情报的价值毋庸置疑。它无法立刻扭转军事实力的绝对劣势,但它给绝望的防御态势,注入了一丝冰冷的、属于谋略层面的氧气——面对一个庞然大物,正面抗衡是愚蠢的,但若其关节僵硬、反应迟缓,那么闪转腾挪的空间便可能存在。

会议结束后,林溪没有立刻返回“乐园”原型机基地。她站在观测台的巨大琉璃窗前,望着窗外玉京人造穹顶模拟出的黯淡星空。郑烨走到她身边,递给她一管浓缩营养素液。“压压惊,林总工。真正的硬仗还没开始呢。”

林溪接过,没有喝。“‘静海’的三万人,后续有情报吗?”

郑烨脸上的轻松神色淡去,摇了摇头:“强制劳动,或者‘再社会化’——按照他们的术语。个体融入‘生产效率’,没有第二种选项。这就是被‘獠牙’咬住的代价。”他顿了顿,声音更低了些,“我留学时认识的一个谐律交换生,后来……也被一种类似的方式‘融合’了。那种看着一个鲜活的‘自我’被无声无息抹掉的感觉……比直接的炮火更让人发冷。”

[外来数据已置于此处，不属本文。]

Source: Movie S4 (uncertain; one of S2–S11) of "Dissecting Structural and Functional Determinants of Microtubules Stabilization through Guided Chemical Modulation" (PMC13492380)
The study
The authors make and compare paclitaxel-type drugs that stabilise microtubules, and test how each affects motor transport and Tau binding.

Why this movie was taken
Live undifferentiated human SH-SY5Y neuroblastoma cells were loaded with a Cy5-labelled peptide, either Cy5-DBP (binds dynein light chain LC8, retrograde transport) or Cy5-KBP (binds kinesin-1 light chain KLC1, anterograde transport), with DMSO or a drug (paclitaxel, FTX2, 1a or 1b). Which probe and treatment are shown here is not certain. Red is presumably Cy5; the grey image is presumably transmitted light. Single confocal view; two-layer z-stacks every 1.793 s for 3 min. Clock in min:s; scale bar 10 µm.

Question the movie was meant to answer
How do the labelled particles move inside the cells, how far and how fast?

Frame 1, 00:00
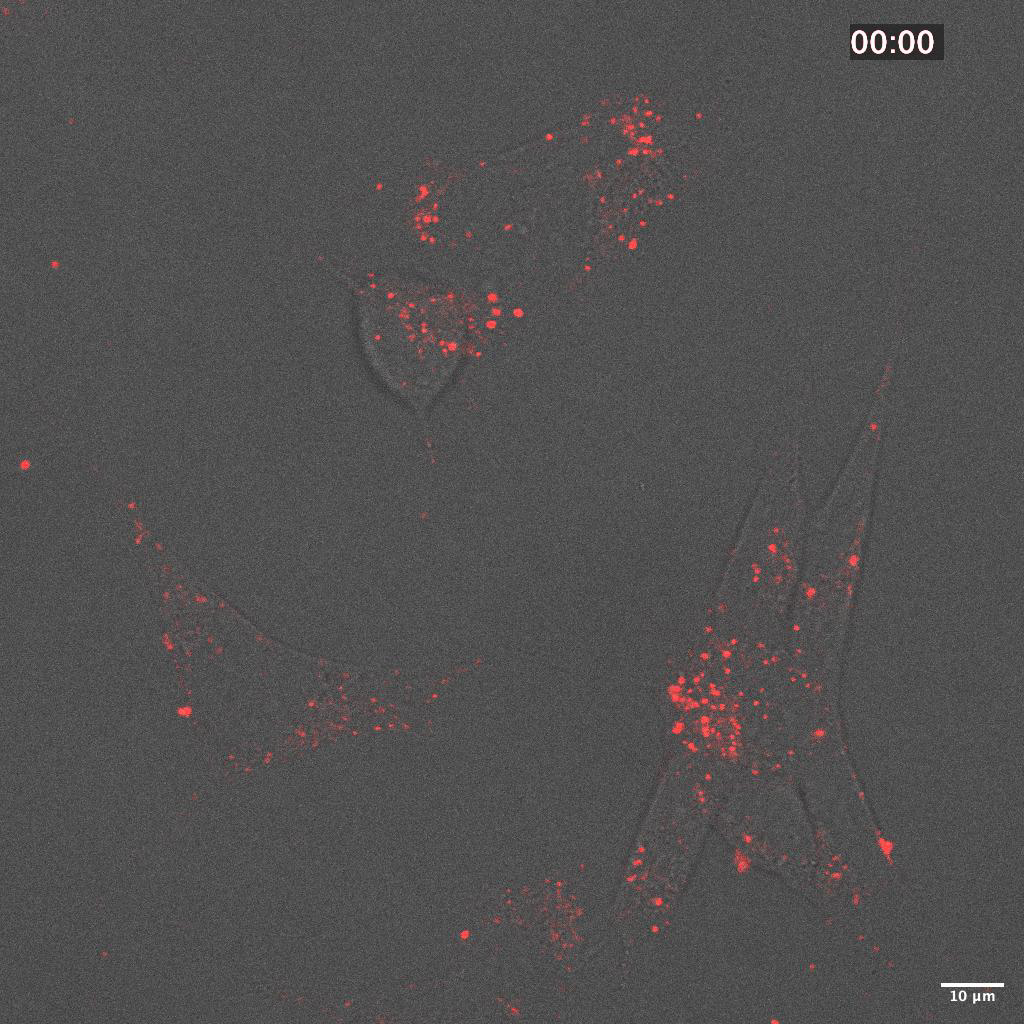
These SH-SY5Y neuroblastoma cells move cargo along microtubules, which in undifferentiated cells generally radiate from near the nucleus with their plus ends outward. From other work, kinesin-1 carries cargo toward the periphery and dynein carries it inward; many vesicles bind both motors and so pause or reverse. The loaded peptide binds either the LC8 light chain of dynein or the KLC1 light chain of kinesin-1. Taxane-type drugs bind β-tubulin inside the microtubule lumen and can alter the lattice the motors walk on, so the experiment asks whether stabilisation changes how far and how fast the particles travel.

At the start, the cells are spread and elongated, with tapering processes, and have taken up the Cy5 probe as discrete puncta. A spot this bright must hold many peptides, probably on motor-bearing vesicles or trapped in endosomes. Puncta crowd the central cytoplasm of the overlapping spindle-shaped cells, while other cells carry them on either side of a sparse zone, probably the nucleus. A few lie along thin processes and at their tips, where tracks should be most nearly parallel. Spots beyond any visible cell are probably stuck to the glass and could serve as stationary references. One frame shows distribution only, so neither direction nor probe can be inferred yet.

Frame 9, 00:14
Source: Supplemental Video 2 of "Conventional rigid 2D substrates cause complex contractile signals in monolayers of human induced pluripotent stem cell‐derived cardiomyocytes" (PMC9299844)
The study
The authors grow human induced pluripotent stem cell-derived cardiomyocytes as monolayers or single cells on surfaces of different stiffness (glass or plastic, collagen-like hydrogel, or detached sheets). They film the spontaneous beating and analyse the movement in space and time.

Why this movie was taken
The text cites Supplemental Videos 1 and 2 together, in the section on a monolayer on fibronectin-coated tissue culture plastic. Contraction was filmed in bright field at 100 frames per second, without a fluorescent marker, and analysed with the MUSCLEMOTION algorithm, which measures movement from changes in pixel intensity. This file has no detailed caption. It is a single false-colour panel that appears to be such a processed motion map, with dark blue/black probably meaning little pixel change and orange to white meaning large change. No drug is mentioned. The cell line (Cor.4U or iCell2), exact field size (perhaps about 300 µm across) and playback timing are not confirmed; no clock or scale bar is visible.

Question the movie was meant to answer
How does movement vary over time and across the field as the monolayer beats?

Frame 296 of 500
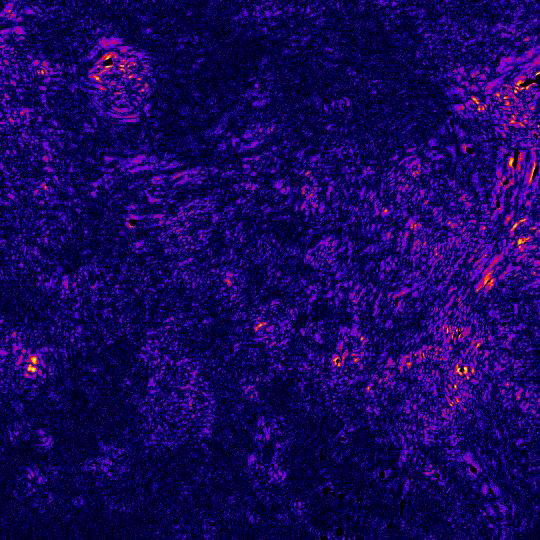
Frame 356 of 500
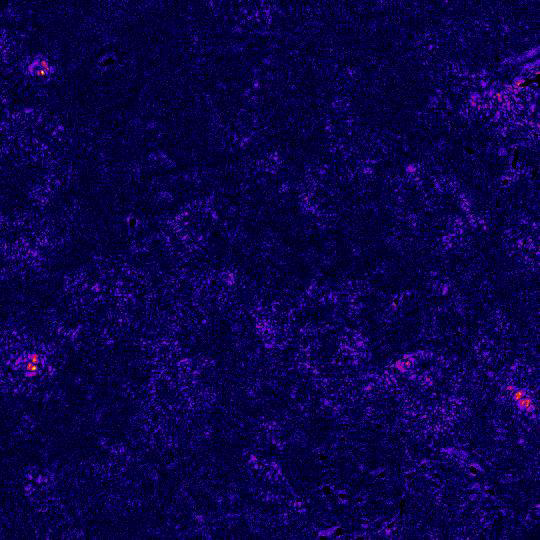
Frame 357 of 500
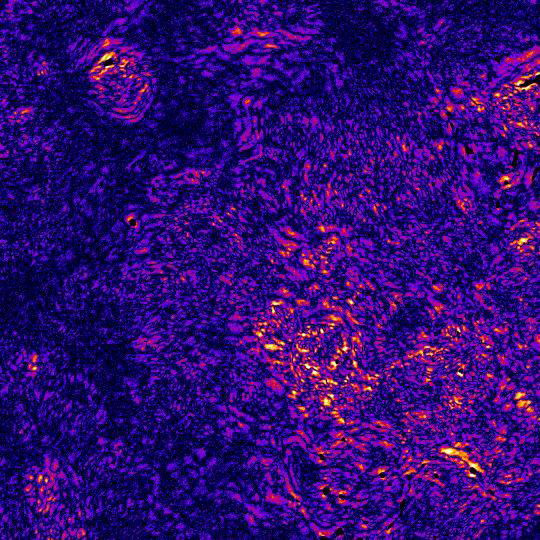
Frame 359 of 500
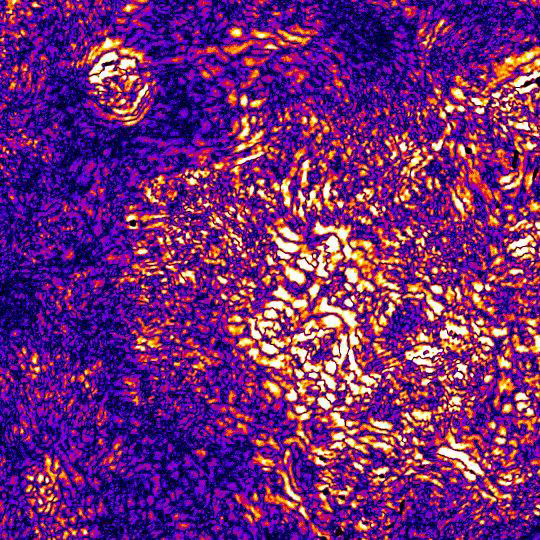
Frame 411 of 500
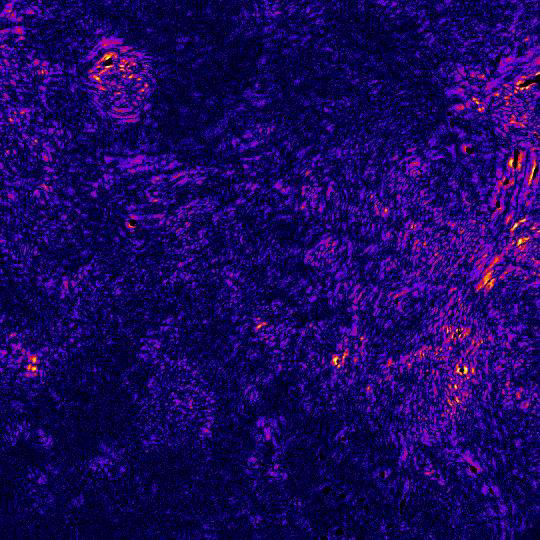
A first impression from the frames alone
Central movement partly cancels mid-beat, then returns in a different pattern. Central cells move strongly at frames 129, 243 and 359, are clearly weaker at 143, 257 and 371, and are strong again with a different fine pattern at 157, 271 and 385. Right-hand and lower regions are strong during or after the dip. One action potential normally gives one calcium transient and one twitch, so a second local rise is probably mechanical: early shorteners are stretched back toward rest and then carried elsewhere by later or longer-pulling neighbours. A local after-contraction from a second calcium release is a less likely alternative that the map cannot exclude.

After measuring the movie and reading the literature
Heart-cell sheet moves twice in each beat
In one filmed sheet of human stem-cell heart cells, the middle moves, falls back towards rest and moves again within each beat while cells on the left move once; the paper already plots this and explains it as neighbouring cells pulling on each other.

The cause cannot be tested in this file: it holds unsigned, colour-mapped motion, with no raw film, no calcium and no local intervention. What can be tested is the waveform, in one field.

The waveform is real. In the centre, movement away from rest peaks early, falls and rises again: the fall is in 5 of 5 beats and the return in 4 of 4, the fifth being cut off. Five of nine large squares show more than one peak and four show one. Of 324 small tiles, 140 dip by more than 10% in all four complete beats and 119 hardly dip in any; the map repeats with r of 0.976-0.988. Clipping and duplicated frames do not explain it.

The fine pattern at the second rise differs from the first (r = 0.05, against 0.97 for the same early phase in two beats). I first took this as a separate return path special to the centre. The wider test weakens that: early-late matches are also low in tiles without a dip (median 0.41-0.51, against 0.25-0.34 with one), and only 7 of 27 dip tiles stay below 0.3 in every beat. Large movement alone can scramble the match.

The paper already has the result. It says that central cells in these videos seem to contract twice, and Figure 5G and 5H match my traces and peak counts square by square. I infer that the plotted recording is this one. Video 1 is the same recording, so there is no independent repeat here.

A mechanical origin is favoured by evidence from the paper's other preparations: similar action potentials, similar average calcium, single-peaked isolated cells, and fewer extra peaks after detachment or on hydrogel. In this film, 104-110 of 324 tiles rise while the centre falls, in each complete beat, which fits pull-back by neighbours without showing it. The authors' chain model gives stretch and reversal, but its chosen five-cell stiff case mostly gives one main averaged peak, so it does not reproduce this waveform closely. A texture effect of the unsigned measure and a local second calcium release remain less likely but open.

The nearest paper is the source itself. The first reader's observation is right and its mechanical reading is plausible and published; the exact order of pulling is untested. Low interest as a lead.

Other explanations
1. Texture matching by the absolute-difference measure. FOR: MUSCLEMOTION's authors warn about amplitude with repetitive patterns or saturated pixel movement; the fine pattern decorrelates quickly even on one rise (357 against 362 r = 0.27). AGAINST: irregular texture, little clipping, fewer extra peaks after detachment or on hydrogel. Raw displacement was not available, so the reader's second refuting test stays open. As sole cause about 10%; it may alter dip depth.

2. Second calcium release (after-contraction). AGAINST: same phase and place in 5 of 5 beats; similar action potentials; single-peaked isolated cells; dependence on attachment. FOR: no calcium in this field; the authors cannot exclude local differences and call fast spatial calcium imaging technically very difficult. About 5%.

3. Speed map, with contraction and relaxation as two peaks. AGAINST: long left plateaus and the matching motion traces of Figure 5G. Below 2%.

4. Focus or vertical movement. Bright field cannot separate it; not field-wide, since 119 of 324 tiles have no dip in any beat. As sole cause about 3%.

5. Compression or clipping. Repeats between beats and appears in the paper's own traces. About 1%.

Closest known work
Nearest: PMC9299844 (opened; the source). Same recording by trace match, same dip, same class of explanation. What is left: only the comparison of early and late fine pattern, which proved not specific to the dip.

PMC5805275 (opened, passages): MUSCLEMOTION; reference-frame difference, no direction, saturation limits.

PMC13574337 (opened, passages): sarcomere tug-of-war in single stem-cell heart cells on stiffer gels; same idea, but between sarcomeres and largely random between beats, whereas this dip is fixed.

PMC7511828 (opened, passages): motion vectors in cell sheets; the central region may be passively stretched; no mid-beat dip seen in the passages read.

PMC9686332 (opened, passages): stiff monolayers, cites the source; no dip analysis seen.

PMC13378479 (search abstract only): later hydrogel work.

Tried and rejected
My first report's claim that the centre never retraces its path rested on one beat. Over four beats and 81 tiles it is weaker and not specific to the dip; withdrawn as a finding. The left plateau, also single-peaked, matches poorly too (0.28 or less for frames 357-359 against 397-410), while the upper-left body does retrace (0.89), so the test can find a match.

Speed map, clipping, duplicated frames and field-wide focus change were rejected as main causes. Video 1 was opened hoping for raw or independent film; it is the same processed recording.

The colour map could not be inverted exactly (mean RGB distance about 40), so a check and a check values are approximate; a check uses plain RGB mean and finds the same dip. Tile counts depend on scale: 189 above 10% in a check against 147-157 in a check.

林溪沉默片刻,将营养素液握在手里,冰冷的管壁汲取着她掌心的温度。“所以,我们点燃的这点火,”她看着窗外,仿佛能穿透虚空,看到柯伊伯带那些正在集结的钢铁阴影,“不只是为了照亮自己,也是为了……不让那种冰冷的‘融合’,成为这片星域唯一的选择。”

郑烨顺着她的目光望去,嘿然一笑,那笑容里带着惯有的、混不吝的底色,却也有一份认同:“是啊,就算成不了咬人的獠牙,至少……也得是块崩掉他们牙口的硬骨头。”

星海之中,猎食者的阴影已然投下,轮廓清晰,锋芒刺骨。而在阴影笼罩的“鱼缸”残骸里,刚刚学会擦燃火石的幸存者,正攥着那微弱的、灼热的火种,第一次清晰地丈量着自己与那副“獠牙”之间的距离,以及,那冰冷金属光泽下,可能存在的、细微的裂痕。